SEXTO.- No ha lugar a la imposición de costas, siguiendo el criterio mantenido por ésta y otras Audiencias en atención a la naturaleza de las pretensiones planteadas en materia matrimonial y paterno-filial.
Vistos los preceptos legales y la doctrina jurisprudencial citada y demás de general y pertinente aplicación,
Fallo
En atención a todo lo expuesto, la Sección Décima de la Audiencia Provincial de Valencia, en nombre de Su Majestad del Rey
Ha decidido:
PRIMERO .- Se desestima el recurso de apelación interpuesto por D. Felix contra la sentencia dictada el 16 de marzo de 2011 por el Juzgado de Primera Instancia nº 1 de Sagunto en Procedimiento de Divorcio Contencioso 591/2010 .
SEGUNDO.- Se estima parcialmente el recurso de apelación interpuesto por Dña. Macarena contra la sentencia dictada el 16 de marzo de 2011 por el Juzgado de Primera Instancia nº 1 de Sagunto en Procedimiento de Divorcio Contencioso 591/2010 .
TERCERO.- Se revoca la citada resolución y, en su lugar
A) Se estima parcialmente la demanda de Dña. Macarena contra D. Felix en el sentido de condenar a D. Felix al abono de una pensión de alimentos a favor de su hijo mayor de edad Octavio por importe de 200 euros mensuales, pagaderos en las mismas condiciones y con los mismos incrementos que la sentencia de instancia ha fijado en relación con la pensión alimenticia de sus dos hermanos menores.

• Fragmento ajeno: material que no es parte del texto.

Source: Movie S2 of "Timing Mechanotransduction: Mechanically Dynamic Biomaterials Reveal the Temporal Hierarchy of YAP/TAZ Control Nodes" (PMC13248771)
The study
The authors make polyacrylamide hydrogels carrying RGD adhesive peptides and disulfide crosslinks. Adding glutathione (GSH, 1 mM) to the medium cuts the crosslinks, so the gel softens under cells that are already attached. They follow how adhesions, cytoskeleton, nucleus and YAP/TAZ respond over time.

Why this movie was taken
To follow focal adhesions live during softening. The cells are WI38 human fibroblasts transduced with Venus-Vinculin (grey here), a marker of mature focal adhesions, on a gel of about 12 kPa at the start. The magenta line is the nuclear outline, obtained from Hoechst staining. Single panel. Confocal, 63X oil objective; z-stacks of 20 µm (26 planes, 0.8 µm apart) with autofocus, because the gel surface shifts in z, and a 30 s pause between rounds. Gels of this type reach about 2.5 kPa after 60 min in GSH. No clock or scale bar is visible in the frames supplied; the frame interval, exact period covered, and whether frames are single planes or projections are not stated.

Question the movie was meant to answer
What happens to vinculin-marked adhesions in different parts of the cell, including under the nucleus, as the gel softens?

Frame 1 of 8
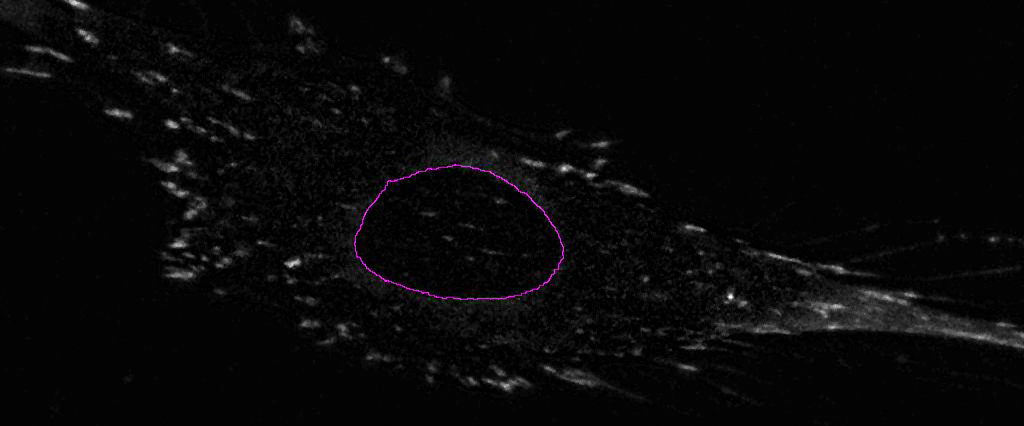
This WI38 fibroblast is holding itself spread by pulling on the gel. Integrins bind the RGD peptides, talin links them to actin, and myosin II tension stretches talin, exposing sites that recruit vinculin, which strengthens the link to actin. A stiff gel resists the pull, so tension and adhesions sustain each other. GSH will cut the disulfide crosslinks and lower that resistance while leaving much of the ligand in place, testing which adhesions depend on stiffness.

At this point the cell looks well anchored. Venus-Vinculin is concentrated in elongated plaques along the margins, many aligned with the cell's long axis, as expected where stress fibres pull on them. Beneath the nucleus there are only a few small, faint streaks, so adhesions exist there but carry less vinculin, perhaps because they bear less force. The weak haze around the nucleus is probably unbound, cytosolic vinculin.

The cell narrows into a process with plaques along its length and a strong, smooth, concave edge, which suggests a tensed actin bundle; its higher diffuse signal may partly reflect thickness. Faint beaded threads beside it could be retraction fibres or thin protrusions. Whether GSH is already present cannot be told, so I take this as the reference state.

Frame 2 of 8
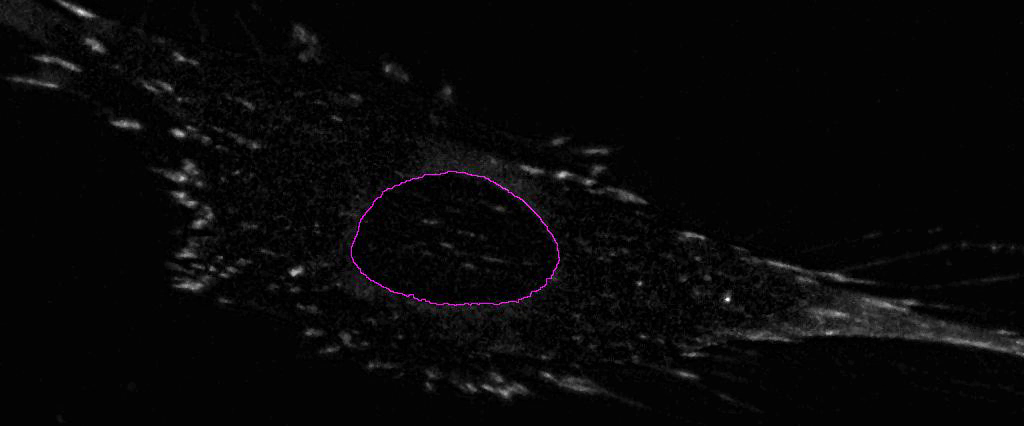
The cell is pulling its two ends slightly closer together while keeping nearly all its adhesions. Individual plaques can be followed from the previous frame. The whole cell has drifted one way, which may be stage or gel movement, but on top of that the plaques on the broad side have shifted toward the nucleus and those on the tapered side slightly toward them. Drift alone cannot do this, and uniform gel swelling would spread the plaques apart. The likely cause is a gel that yields to steady myosin tension, carrying bound integrins inward; without marker beads, sliding of adhesions over the gel remains possible.

Marginal plaques keep their shape, orientation and Venus-Vinculin, so they still appear loaded. A few streaks just inside the broad edge look fainter, perhaps early vinculin loss or a focus difference. The streaks under the nucleus persist, and the nuclear outline is barely changed. If softening has begun, the first response is therefore displacement rather than disassembly.

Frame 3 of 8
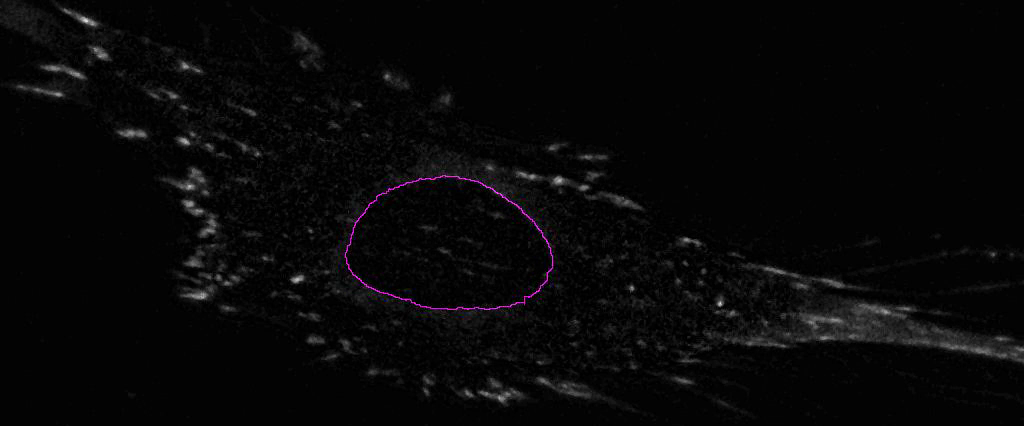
The fibroblast keeps shortening along its long axis, by roughly a couple of percent between the broad margin and the base of the tapered process, while its adhesions stay engaged. Plaques at the two ends again move toward each other, on top of a shared drift. Neighbouring plaques on the broad margin travel together with almost unchanged spacing, which fits integrins held on a gel that is yielding to myosin tension better than plaques slipping one by one, though without beads sliding is not excluded.

These marginal plaques keep most of their Venus-Vinculin and their elongated shape, so they probably still carry load. The streaks beneath the nucleus can still be matched but look slightly fainter, as do the threads beside the process; this could be early vinculin loss where adhesions began weak, or a small focus change. The nucleus keeps its size and shape and has edged toward the broad side, slightly more than the streaks under it, so it may not be tightly coupled to them.

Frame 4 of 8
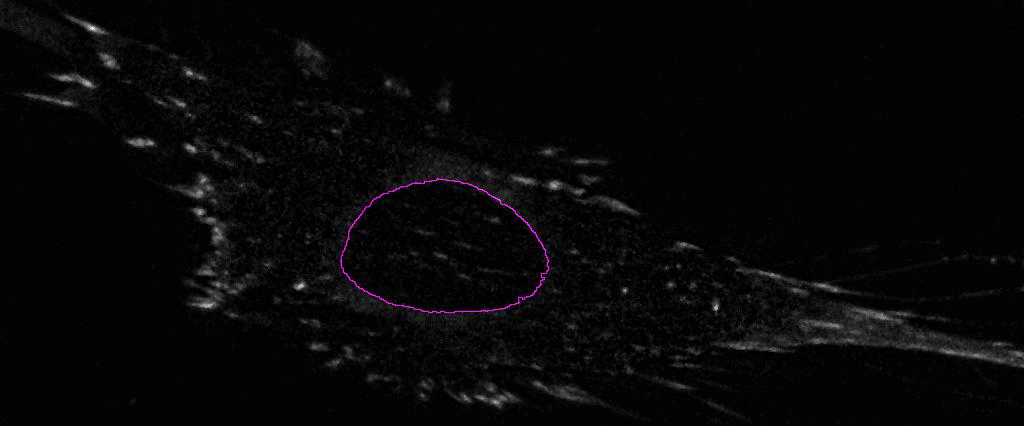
The fibroblast is still drawing itself in, by another two to three percent along its long axis. Plaques on the broad margin move furthest toward the nucleus, those partway in move much less, and those near the tapered process move slightly the other way. This graded inward movement is expected if myosin tension shortens the cell while its adhesions hold on to a yielding gel, though sliding is still possible.

Most marginal plaques keep their Venus-Vinculin and orientation, so they probably remain loaded. One pointed plaque on the broad edge now trails a longer faint tail outward, perhaps because its inner end is pulled in faster than its outer tip. Several smaller plaques behind that edge have dimmed, a possible sign of selective vinculin loss, with focus an alternative.

The streaks beneath the nucleus, which I called fainter last time, are at least as clear now, so that dimming was probably focus, not disassembly. The nucleus again moves slightly toward the broad side without clear change in outline.

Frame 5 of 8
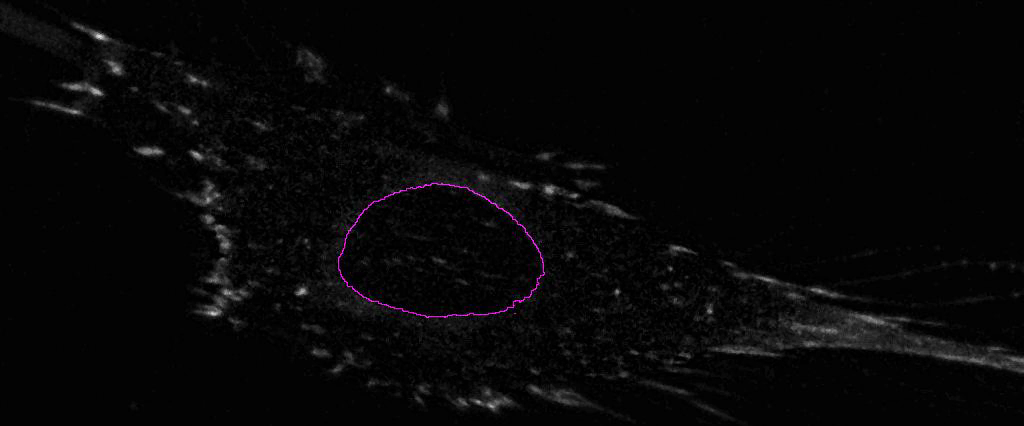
The fibroblast keeps contracting, by a little over two percent between its broad margin and tapered side, so shortening has neither slowed nor sped up. Both ends still contribute: plaques on the broad margin move toward the nucleus, those partway in hardly shift along this axis, and the nucleus and the plaques at the base of the process move together the other way. The shortening therefore falls almost entirely between the broad margin and the nucleus, a gap that closes by about four percent in this interval, while the distance from nucleus to process base hardly changes. Myosin tension gathering a softened gel with integrins still attached fits this if the broad side yields more, although sliding cannot be ruled out.

The larger marginal plaques keep their orientation and most of their Venus-Vinculin, so the cell has moved them without dismantling them. Some small plaques behind the broad edge have become more diffuse, which strengthens the hint of selective vinculin loss there, though focus could contribute.

The streaks beneath the nucleus are fainter again but still traceable; having dimmed and recovered before, they are not yet evidence of disassembly. The nucleus keeps its outline, so the shortening has not visibly deformed it in plan view.

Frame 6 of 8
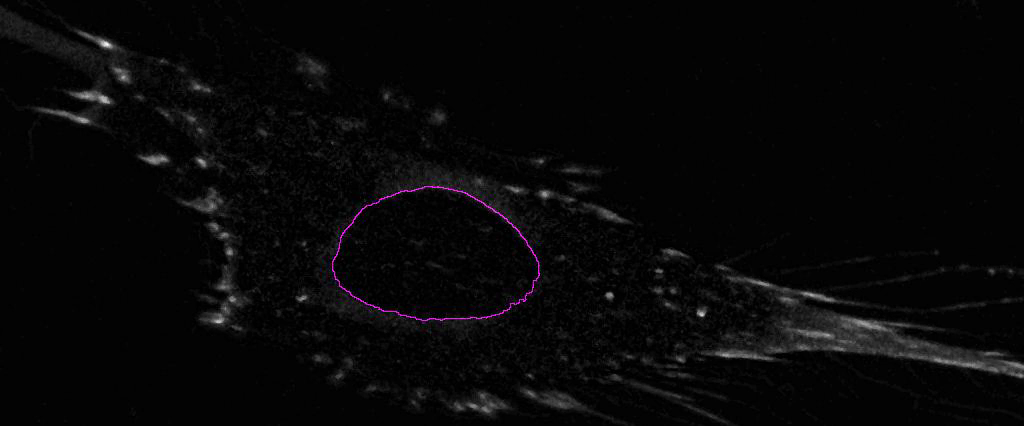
The fibroblast keeps gathering itself in, by roughly another two percent between the broad margin and the base of the process. Most marginal plaques remain elongated and rich in Venus-Vinculin, so they are probably still attached and loaded as they are drawn inward. Just behind the broad edge, however, the small plaques drop sharply, to about half their previous total area, leaving mainly the row along the margin. Adhesions inside the cell may be losing vinculin while those at the edge keep it.

Beads on the thin threads beside the process barely move along the cell axis, while plaques at the process base move clearly toward the cell body. The threads are therefore not simply being carried along with the base. They could be retraction fibres held to gel further out, where the cell's pull is weaker. More threads are visible now, including below the process and near the broad side; a focus change explains this better than sudden outgrowth.

Streaks beneath the nucleus are also fainter and fewer. The perinuclear haze is clearer along one flank only, so a higher or tilted optical plane there could hide adhesions; vinculin loss remains possible. Two compact puncta between nucleus and process have brightened, perhaps vesicles rather than adhesions. The nucleus shifts slightly toward the broad side, unchanged in size and shape.

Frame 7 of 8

B) se confirma la sentencia de instancia en todos los demás pronunciamientos
CUARTO.-
No se imponen las costas de esta alzada a ninguno de los apelantes
Contra la presente resolución cabe interponer recurso de casación por interés casacional siempre que concurran las causas y se cumplimenten las exigencias del artículo 477 de la Ley de Enjuiciamiento Civil y, en su caso, y acumuladamente con al anterior, recurso extraordinario por infracción procesal, en un solo escrito, ante ésta Sala, en el plazo de veinte días , contados desde el siguiente a su notificación, adjuntando el depósito preceptivo para recurrir establecido en la Disposición Adicional Decimoquinta de la Ley Orgánica 1/2009, de 3 de noviembre ; salvo que tenga reconocido el derecho a la asistencia jurídica gratuita.

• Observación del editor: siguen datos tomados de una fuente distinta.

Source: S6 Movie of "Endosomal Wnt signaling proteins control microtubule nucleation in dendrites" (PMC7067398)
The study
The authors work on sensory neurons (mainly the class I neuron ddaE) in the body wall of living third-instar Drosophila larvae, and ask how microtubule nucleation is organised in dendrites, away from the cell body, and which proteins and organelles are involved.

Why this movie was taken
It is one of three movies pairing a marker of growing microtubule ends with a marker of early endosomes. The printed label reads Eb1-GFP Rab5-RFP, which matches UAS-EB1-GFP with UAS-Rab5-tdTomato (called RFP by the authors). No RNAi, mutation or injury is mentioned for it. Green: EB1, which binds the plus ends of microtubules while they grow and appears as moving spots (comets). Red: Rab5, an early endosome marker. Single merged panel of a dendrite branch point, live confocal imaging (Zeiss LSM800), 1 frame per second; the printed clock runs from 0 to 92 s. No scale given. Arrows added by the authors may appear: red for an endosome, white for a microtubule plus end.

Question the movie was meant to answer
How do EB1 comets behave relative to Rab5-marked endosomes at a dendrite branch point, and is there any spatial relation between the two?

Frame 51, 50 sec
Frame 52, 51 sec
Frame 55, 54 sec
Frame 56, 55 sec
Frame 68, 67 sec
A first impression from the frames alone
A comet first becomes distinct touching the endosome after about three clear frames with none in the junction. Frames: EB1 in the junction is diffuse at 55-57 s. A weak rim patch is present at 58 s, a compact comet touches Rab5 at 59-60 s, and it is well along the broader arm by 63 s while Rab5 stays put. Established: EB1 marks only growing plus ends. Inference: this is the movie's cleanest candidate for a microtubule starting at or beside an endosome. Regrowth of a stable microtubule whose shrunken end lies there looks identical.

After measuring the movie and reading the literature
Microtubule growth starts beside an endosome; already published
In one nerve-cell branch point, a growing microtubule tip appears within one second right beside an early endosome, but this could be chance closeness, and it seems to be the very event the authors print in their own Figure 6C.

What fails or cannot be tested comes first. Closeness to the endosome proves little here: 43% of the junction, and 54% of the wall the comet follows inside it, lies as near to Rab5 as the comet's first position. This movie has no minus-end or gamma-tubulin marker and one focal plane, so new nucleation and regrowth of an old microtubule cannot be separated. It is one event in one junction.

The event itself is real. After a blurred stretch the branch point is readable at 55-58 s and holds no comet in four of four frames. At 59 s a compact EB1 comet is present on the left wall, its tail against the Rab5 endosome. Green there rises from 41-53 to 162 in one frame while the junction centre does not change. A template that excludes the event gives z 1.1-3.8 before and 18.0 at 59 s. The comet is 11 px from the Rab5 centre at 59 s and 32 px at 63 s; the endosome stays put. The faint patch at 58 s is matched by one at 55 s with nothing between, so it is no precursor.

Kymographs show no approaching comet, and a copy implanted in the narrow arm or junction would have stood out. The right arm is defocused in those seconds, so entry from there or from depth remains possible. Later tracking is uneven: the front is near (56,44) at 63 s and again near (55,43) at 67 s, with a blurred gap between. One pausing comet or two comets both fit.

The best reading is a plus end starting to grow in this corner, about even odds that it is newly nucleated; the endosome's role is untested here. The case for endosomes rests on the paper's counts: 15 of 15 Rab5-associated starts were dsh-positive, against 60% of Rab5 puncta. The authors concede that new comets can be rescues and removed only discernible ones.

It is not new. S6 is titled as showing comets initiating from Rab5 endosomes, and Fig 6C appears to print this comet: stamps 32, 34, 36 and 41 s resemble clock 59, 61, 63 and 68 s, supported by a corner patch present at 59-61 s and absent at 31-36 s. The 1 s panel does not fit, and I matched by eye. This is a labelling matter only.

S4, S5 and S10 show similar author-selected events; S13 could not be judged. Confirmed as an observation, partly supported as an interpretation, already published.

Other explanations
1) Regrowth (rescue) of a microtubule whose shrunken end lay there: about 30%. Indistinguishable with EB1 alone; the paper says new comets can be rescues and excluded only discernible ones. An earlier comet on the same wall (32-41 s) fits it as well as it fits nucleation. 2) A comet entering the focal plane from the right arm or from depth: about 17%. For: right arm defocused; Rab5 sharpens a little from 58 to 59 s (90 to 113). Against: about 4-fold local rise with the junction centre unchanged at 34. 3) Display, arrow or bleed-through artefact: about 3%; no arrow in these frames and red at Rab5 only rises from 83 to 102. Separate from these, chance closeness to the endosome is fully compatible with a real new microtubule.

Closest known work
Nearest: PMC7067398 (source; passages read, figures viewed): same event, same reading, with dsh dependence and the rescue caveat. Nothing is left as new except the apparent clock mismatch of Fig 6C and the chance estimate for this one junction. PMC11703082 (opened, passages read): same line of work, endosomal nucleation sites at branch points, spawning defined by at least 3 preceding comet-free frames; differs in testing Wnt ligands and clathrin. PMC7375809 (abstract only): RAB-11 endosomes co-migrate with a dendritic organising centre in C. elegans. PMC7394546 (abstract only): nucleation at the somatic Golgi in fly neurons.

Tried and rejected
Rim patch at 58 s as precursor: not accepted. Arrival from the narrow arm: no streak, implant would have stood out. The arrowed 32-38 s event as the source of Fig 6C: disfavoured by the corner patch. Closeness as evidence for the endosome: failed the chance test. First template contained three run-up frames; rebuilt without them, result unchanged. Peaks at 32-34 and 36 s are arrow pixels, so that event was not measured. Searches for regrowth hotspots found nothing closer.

Así por esta nuestra Sentencia, de la que se unirá certificación al rollo, lo pronunciamos, mandamos y firmamos.
PUBLICACIÓN.- Que la anterior sentencia ha sido leída y publicada por el Ilmo. Sr. Magistrado que la dicto, estando celebrando Audiencia Pública la Sección Décima de la Audiencia Provincial en el día de la fecha. Doy fe.